(ACTION ITEM):
Quote exactly the lines from the start of the entries to the one with "Why this movie was taken", both ends included.

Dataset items
* * * *

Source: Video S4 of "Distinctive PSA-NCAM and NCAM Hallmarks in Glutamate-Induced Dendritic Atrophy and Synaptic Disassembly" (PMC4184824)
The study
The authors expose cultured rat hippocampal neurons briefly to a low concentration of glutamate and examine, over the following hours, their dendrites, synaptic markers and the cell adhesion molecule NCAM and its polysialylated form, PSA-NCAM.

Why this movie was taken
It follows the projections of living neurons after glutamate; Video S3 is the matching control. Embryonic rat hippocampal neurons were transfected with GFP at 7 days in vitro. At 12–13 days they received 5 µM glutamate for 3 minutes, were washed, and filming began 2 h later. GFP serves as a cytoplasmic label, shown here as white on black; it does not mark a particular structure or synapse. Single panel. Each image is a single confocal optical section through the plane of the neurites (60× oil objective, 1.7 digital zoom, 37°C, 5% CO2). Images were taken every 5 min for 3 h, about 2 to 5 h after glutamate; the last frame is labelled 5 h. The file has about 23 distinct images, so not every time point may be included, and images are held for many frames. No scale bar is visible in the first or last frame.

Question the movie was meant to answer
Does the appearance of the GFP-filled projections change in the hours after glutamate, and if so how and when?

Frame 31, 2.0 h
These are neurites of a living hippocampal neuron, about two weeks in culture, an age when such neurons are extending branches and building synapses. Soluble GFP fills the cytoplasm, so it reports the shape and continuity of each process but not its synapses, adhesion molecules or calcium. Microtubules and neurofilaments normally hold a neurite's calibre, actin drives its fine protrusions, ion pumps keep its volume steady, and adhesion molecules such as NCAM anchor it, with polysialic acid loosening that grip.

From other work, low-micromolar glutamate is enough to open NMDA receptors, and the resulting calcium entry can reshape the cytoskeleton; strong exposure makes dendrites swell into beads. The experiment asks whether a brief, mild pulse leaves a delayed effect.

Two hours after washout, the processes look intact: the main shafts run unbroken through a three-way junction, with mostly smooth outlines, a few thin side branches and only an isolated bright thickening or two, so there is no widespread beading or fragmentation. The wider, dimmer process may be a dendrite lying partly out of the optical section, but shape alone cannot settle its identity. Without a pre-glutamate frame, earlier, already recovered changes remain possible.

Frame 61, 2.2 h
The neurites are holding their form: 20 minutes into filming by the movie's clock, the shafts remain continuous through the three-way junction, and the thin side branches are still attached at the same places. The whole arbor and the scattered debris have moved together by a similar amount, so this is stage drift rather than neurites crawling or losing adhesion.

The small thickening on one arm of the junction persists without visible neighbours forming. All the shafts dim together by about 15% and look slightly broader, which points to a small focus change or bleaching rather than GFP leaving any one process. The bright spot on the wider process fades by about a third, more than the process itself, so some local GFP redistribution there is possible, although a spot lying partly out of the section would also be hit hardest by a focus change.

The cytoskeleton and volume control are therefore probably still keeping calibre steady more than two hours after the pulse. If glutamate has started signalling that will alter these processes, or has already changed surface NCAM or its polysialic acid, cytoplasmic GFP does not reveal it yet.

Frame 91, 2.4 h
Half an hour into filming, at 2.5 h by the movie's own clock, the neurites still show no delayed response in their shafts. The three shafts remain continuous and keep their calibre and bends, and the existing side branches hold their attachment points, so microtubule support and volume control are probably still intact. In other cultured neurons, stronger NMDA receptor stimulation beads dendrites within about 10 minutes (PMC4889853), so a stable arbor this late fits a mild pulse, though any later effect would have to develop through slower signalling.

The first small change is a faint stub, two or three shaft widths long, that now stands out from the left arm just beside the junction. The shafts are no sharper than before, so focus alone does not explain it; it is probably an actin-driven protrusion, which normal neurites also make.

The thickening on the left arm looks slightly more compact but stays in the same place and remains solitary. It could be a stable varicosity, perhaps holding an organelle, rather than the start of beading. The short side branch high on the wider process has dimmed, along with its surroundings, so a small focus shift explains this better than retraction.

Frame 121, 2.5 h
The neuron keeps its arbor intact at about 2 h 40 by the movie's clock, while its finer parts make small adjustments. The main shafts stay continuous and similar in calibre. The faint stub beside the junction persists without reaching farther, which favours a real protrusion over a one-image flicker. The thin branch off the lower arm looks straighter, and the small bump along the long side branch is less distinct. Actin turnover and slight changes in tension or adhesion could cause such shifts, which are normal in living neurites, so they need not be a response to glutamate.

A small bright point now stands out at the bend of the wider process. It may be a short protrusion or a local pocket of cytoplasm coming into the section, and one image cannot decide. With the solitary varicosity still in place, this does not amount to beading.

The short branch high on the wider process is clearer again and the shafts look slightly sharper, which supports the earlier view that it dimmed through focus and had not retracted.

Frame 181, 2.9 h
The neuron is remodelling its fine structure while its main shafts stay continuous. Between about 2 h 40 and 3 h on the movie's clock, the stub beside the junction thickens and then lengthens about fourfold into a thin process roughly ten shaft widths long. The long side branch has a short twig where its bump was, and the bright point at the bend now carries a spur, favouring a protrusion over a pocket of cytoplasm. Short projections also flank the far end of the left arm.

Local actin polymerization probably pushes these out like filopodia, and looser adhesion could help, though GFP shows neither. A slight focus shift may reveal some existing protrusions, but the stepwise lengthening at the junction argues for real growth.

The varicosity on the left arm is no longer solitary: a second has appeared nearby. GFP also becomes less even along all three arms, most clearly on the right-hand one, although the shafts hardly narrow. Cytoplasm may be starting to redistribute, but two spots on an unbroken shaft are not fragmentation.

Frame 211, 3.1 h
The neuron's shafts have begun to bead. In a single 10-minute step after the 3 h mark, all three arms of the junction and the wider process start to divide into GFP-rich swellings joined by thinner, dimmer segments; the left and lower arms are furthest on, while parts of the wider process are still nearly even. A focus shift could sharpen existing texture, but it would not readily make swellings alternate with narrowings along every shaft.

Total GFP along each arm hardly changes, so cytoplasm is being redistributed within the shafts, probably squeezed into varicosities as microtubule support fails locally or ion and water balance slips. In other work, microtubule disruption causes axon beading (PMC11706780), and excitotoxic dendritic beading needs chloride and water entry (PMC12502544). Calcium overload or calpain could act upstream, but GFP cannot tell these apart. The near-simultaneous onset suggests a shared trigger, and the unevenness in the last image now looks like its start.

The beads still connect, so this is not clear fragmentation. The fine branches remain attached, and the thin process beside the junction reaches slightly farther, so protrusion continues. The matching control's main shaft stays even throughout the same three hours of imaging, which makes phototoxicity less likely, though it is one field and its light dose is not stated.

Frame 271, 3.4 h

* * * *

(OUTPUT FOR THIS TASK):
Source: Video S4 of "Distinctive PSA-NCAM and NCAM Hallmarks in Glutamate-Induced Dendritic Atrophy and Synaptic Disassembly" (PMC4184824)
The study
The authors expose cultured rat hippocampal neurons briefly to a low concentration of glutamate and examine, over the following hours, their dendrites, synaptic markers and the cell adhesion molecule NCAM and its polysialylated form, PSA-NCAM.

Why this movie was taken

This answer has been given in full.